[高校化学]アルカリ金属
目次
アルカリ金属の性質
アルカリ金属って何?
アルカリ金属は周期表の、H(水素)を除く1族元素でLi,Na,K,Rb,Cs,Frの元素を示します。
主な性質は以下の通りです。
- アルカリ金属の原子は1個の価電子を持つため、1価の陽イオンになりやすい。
- イオン化傾向が大きい。
- 密度は小さく、融点も低い。
- 銀白色で軟らかい。
- 空気中で酸化されやすい。そのため、石油中に保存する。
- 還元力が強く、水と激しく反応して水素と強い塩基性を持つ水酸化物を生成する。
単体ナトリウムで水切りをする動画ってありますよね、あれはナトリウムの強力な還元力によって水中で爆発的な反応を起こし、何度も水面から飛び出てくることでナトリウムで水切りを行っているわけなんです。

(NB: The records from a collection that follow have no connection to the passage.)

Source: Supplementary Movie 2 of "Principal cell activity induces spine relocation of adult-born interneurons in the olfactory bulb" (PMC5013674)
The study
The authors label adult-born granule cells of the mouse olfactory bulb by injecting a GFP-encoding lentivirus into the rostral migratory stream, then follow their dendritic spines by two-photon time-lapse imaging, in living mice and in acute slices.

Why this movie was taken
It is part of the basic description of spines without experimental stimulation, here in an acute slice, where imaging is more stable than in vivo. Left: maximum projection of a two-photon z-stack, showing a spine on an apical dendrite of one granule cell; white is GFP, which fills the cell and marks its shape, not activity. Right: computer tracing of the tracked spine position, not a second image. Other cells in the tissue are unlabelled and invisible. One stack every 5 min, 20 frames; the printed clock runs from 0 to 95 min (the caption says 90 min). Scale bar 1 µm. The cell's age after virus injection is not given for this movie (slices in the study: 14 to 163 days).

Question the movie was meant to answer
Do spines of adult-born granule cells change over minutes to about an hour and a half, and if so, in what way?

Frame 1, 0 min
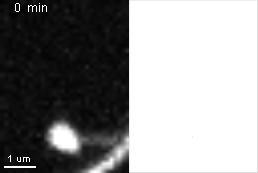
This spine belongs to an adult-born granule cell, an axonless GABAergic interneuron whose precursor reached the olfactory bulb along the rostral migratory stream. Granule cells are known to inhibit mitral and tufted cells largely through spines on their apical dendrites. There, one spine head can receive glutamate from a principal-cell dendrite and release GABA back onto it, so the head serves as both input and output. Where the head sits therefore helps decide which partner the new neuron can contact. Actin filaments shape spines in general and can remodel within minutes, so the experiment asks whether this spine holds its place or changes without imposed stimulation.

At the start, the spine has a mature-looking form: a bulky, slightly elongated head about 1 µm across, joined by a thin neck of roughly 1.3 µm to the parent dendrite passing nearby. The neck is dim because its narrow shaft holds little GFP, whereas the head holds much more cytoplasm. The head carries no obvious filopodium-like extension, though a very fine one could escape detection. GFP shows neither synapses nor activity, and any mitral or tufted partner is unlabelled, so whether this head is connected remains unknown. The tracing has only its starting point.

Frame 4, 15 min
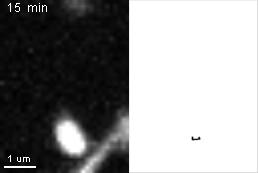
The spine is already remodelling without imposed stimulation. By 5 min its head has put out a thin, filopodium-like process, about half a micrometre long, from the pole opposite the neck. By 10 min this has shrunk to a short stub, and only a faint taper remains at 15 min. Such rapid extension and withdrawal probably reflects a burst of actin polymerisation followed by disassembly, and may let the head sample nearby membrane, though no partner is visible.

The head has also lengthened slightly toward that pole, but has not travelled after the process. Head and dendrite have drawn together instead, and the dendrite moved more: it shifted about 0.4 µm toward the head, while the head edged only about 0.2 µm toward it. The visible neck falls from about 1.3 µm to under half a micrometre. Active neck shortening could do this, but because the dendrite supplies most of the closing, bending of the tissue or tilting in depth is at least as likely. The short track therefore shows little net relocation so far.

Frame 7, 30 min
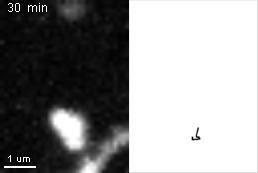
The spine sends out a second, much longer filopodium from the head pole facing away from the dendrite, and its head then begins to move off the dendrite. The process reaches about 1.5 µm within one 5-min interval (at least 0.3 µm/min), a pace that suggests actin polymerisation. By 25 min only a half-micrometre stub remains while the head broadens.

At 30 min the stub is gone and the head's far lobe fills its place, while the GFP-filled head has grown by over a third in area since 20 min. The track jumps about 0.3 µm away from the dendrite, its largest step so far. That step runs roughly 45° off the filopodium's line, so the far lobe follows the process but the head as a whole does so only in part. Probably actin and cytoplasm filled the filopodium's base, drawing that side of the head outward, but independent reshaping or tilt in depth remains possible. The end nearest the dendrite narrows and its gap widens modestly, consistent with the neck yielding, although the dendrite also shifts back.

The first, shorter process had no such follow-up, so extension alone does not ensure relocation.

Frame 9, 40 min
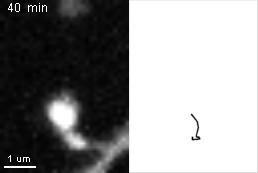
The spine is now relocating its head, carrying most of its volume away from the dendrite and leaving a stretched stalk behind. By 35 min the elongated head has split into a rounded main head and a small trailing lobe, and a third filopodium of roughly 0.7 µm has grown from the far pole. At 40 min that process is gone apart from a faint fringe, and the head has moved about 0.3 µm in roughly the direction it pointed. Total advance since 30 min is about half a micrometre, more than the dendrite's own small shift.

The trailing lobe has dimmed relative to the head, and a thin neck now links it to the dendrite. Cytoplasm is probably flowing forward as actin at the leading pole reorganises, while the rear thins into neck. This second pairing of filopodium and advance strengthens the idea that the process guides the head, but does not prove that it pulls. Relocation could bring the head to a different mitral or tufted dendrite, though none is visible.

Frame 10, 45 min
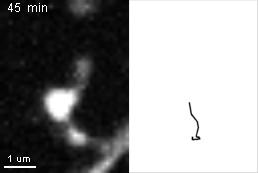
The spine keeps moving its head away from the dendrite while sending out a fourth filopodium, so advance and extension now fall within the same 5-min interval. The head shifts by a little over a third of a micrometre, whereas the dendrite stays nearly in place, which makes tissue drift an unlikely cause. The new process, about 1 µm long, leaves one corner of a head that has become wedge-shaped. It is dim because it holds little GFP-filled cytoplasm, but it looks broader toward its tip than at its base.

The filopodium points within about 30° of the head's path, but because both appear in the same interval, the images cannot tell whether it led the head, followed it or grew independently. Actin probably pushes out both the leading face and the process.

Behind the head, the trailing lobe has barely followed and has rounded into a small swelling, joined to the head by a thinner, dimmer bridge. The neck is probably lengthening here as cytoplasm leaves it, with the lobe as a leftover pocket.

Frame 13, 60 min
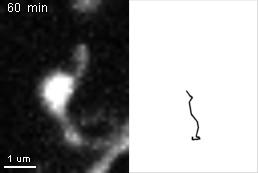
The spine keeps relocating, but more slowly: its head gains only about 0.4 µm over these 15 minutes, roughly what it covered in the previous 5. It now sits about 1.5 µm from where it began, while the dendrite has shifted little.

The filopodium no longer vanishes within minutes. A process persists at the same head corner in every image, reaching about 1.5 µm at 50 min and its greatest length, nearly 1.8 µm, at 55 min. By then its base is almost too dim to see and a GFP-filled swelling sits partway along it, so it has stretched thin while holding a pocket of cytoplasm. By 60 min it is a blunt 1 µm stub. Assuming it is one process, its actin is probably turning over, with growth first ahead of loss and then behind it.

The head first stretches into an oval and moves toward the process, then veers to the other side. Over the whole interval filopodium and advance still share a general direction, which fits guidance, but the veer shows that simple pulling is not the whole cause; the head's own actin probably drives part of the movement.

The trailing lobe flickers in brightness but stays put, and by 60 min a continuous taper joins it to the head. Cytoplasm left behind is probably being drawn out into a longer neck.

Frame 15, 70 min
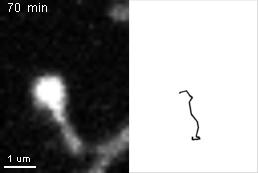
The spine has withdrawn its long-lasting filopodium, and its head has stopped advancing away from the dendrite. The process shrinks from about 1 µm to a dim stub of about 0.6 µm by 65 min and is gone at 70 min, probably because actin disassembly now outpaces growth. Its base does not visibly fill with cytoplasm this time. The head instead shifts sideways, away from the side that bore the process, by about 0.2 µm, mostly in the first 5 minutes. A filopodium lasting some 20 minutes therefore probably need not set the head's next direction, but the step is small: the dendrite wavers by about 0.1 µm and dims in the same images, and a neighbouring GFP-filled structure moves about 1 µm the opposite way. That opposite motion rules out a shared drift, but local tilt or bending of the tissue could contribute.

The head passes through a wedge shape and then rounds up, so its actin is probably still reshaping it even with little net travel. Behind it, the trailing lobe loses most of its swelling and becomes part of a straighter, more even shaft, consistent with leftover cytoplasm being drawn into a longer neck. The head remains about 1.5 µm from its start, so the relocation has been kept so far. Whether contact with a partner holds it there cannot be seen.

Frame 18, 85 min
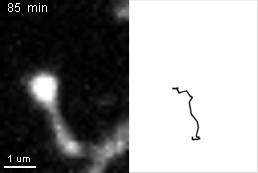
The spine now mostly holds its relocated position while continuing to reshape its head and neck. The head gains about a quarter of a micrometre over 15 minutes, in two small steps with a near-pause between 75 and 80 min. It sits roughly 1.7 µm from its start, but this late gain is no larger than the jitter of neighbouring GFP-filled structures, so it is weak evidence for renewed travel.

The head turns blocky at 75 min, carries a bulge at its neck end at 80 min, and is compact and rounded by 85 min. Its actin is probably still turning over, with cytoplasm moving between the head and upper neck. No distinct filopodium appears, so this reshaping does not require one.

The neck now joins the head abruptly as a long, slender stalk. A bright swelling is again visible near the dendrite, so my earlier idea that the leftover lobe was being absorbed into an even shaft was too simple; cytoplasm probably shifts within the neck. Any contact anchoring the head remains invisible.

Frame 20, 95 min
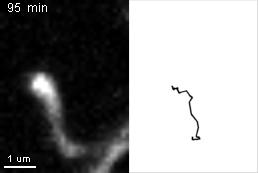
The spine ends the recording still at its new site, but its head is shrinking rather than travelling. The track moves by less than 0.1 µm over these 10 minutes, leaving the head about 1.7 µm from its start, and no filopodium appears.

The compact head at 85 min narrows by 90 min, when a bright bulge sits midway along the neck. By 95 min that bulge is gone, and the head is smaller and elongated, grading into the upper neck, so the abrupt head-neck junction at 85 min was a passing shape. Cytoplasm may have slid from head to neck as the head's actin rearranged, but the neck does not gain what the head loses: head and neck together lose about a fifth of their GFP signal, whereas the dendrite dims by only about a tenth. Some cytoplasm may have returned to the dendrite, or the head may have tilted or moved partly out of the imaged depth; the images cannot separate these.

So in this slice, without imposed stimulation, the spine relocated mainly between about 25 and 60 min, then held that place for over half an hour while still changing shape. That could expose it to a different mitral or tufted dendrite, but GFP cannot show whether a synapse was kept, lost or gained.

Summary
An adult-born granule cell is an axonless inhibitory neuron. Its spine heads are known both to receive glutamate from mitral and tufted cells and to return GABA, so moving a head could change its possible partners. During the first 15 min this spine extends and withdraws a short filopodium, and head and dendrite draw together, mostly because the dendrite shifts. It then grows a second filopodium of about 1.5 µm, mostly withdrawn by 25 min, and a third at 35 min. The head advances away from the dendrite, fastest between 25 and 45 min, leaving a small GFP-filled lobe behind at 35–45 min. Advance slows until 60 min while a filopodium persists at one head corner, longest at 55 min and gone by 70 min. From 70 to 95 min the head drifts only about 0.3 µm, ending roughly 1.7 µm from its start, on a longer stalk. Actin remodelling probably drives these changes, but GFP shows neither actin nor synapses.

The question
For this one spine, yes: it changes within minutes and moves within the hour. Filopodia come and go between successive 5-min images. The head also relocates: it sits near the dendrite at 0 and 30 min, is clearly displaced at 45 min, and remains displaced at 70 and 95 min. Between 25 and 60 min the head moves about 1.2 µm away while the dendrite shifts only about 0.1 µm, so tissue drift cannot explain this, although movement in depth is not measured.

The movie answers the question clearly for this spine, but only partly for the population. A companion movie of a 70-day-old cell in a living mouse shows a spine head staying put for about 75 min and then moving about 3 µm in the next hour, so relocation is not confined to slices. Neither movie shows how common it is, how it depends on cell age, or whether a synapse is lost or gained.

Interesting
First, filopodia preceded head advance around 20–30 and 35–40 min, though the first of these pairs differed by about 45°. The earliest process had no follow-up. The persistent one (45–65 min) pointed within about 30° of the head's path at first, but the head then veered away from it. Filopodia may sample surroundings, with only some contacts guiding movement. Confidence is moderate for the timing and low for guidance. Test: image faster, label principal-cell dendrites, and locally block actin polymerisation.

Second, the head left a lobe behind at 45 min that was partly smoothed into the stalk by 70 min, yet a swelling was back there at 85 min. Between 70 and 85 min the head lost about as much GFP signal as the stalk gained. The neck may lengthen using head cytoplasm and membrane. Confidence is moderate, because tilt and detector saturation could contribute. Test: combine a membrane label with cytosolic GFP and super-resolution imaging.

Third, at 95 min the head is smaller, although position holds. The stalk does not gain what the head loses after 85 min, so cytoplasm may have returned to the dendrite, or part of the head may have left the imaged depth. Position may be stabilised separately from shape, perhaps by adhesion. Confidence is low. Test: measure integrated three-dimensional GFP, and label PSD-95 in the spine head, where glutamate is received, and gephyrin in the partner dendrite, where GABA is received (in mouse, gephyrin clusters lie outside granule-cell spines, facing GABA vesicles within them; PMC4673882).

Li(リチウム) | Na(ナトリウム) | K(カリウム) | Rb(ルビジウム) | Cs(セシウム) | |
密度(g/cm³) | 0.53 | 0.97 | 0.86 | 1.53 | 1.87 |
融点(℃) | 181 | 98 | 64 | 39 | 28 |
炎色反応 | 赤 | 黄 | 赤紫 | 赤 | 青 |
ナトリウムの化合物
NaCl(塩化ナトリウム)
NaClを電気分解することで単体のナトリウムを得ることができます。だだし、ここで注意しなければならないのは、アルカリ金属はイオン化傾向が大きい性質があるため、水溶液を電気分解しても単体は得られないので、化合物を高温で融解して電気分解することで単体のナトリウムを得ることができます。このように、化合物を融解させて電気分解を行うことを溶融塩電解といいます。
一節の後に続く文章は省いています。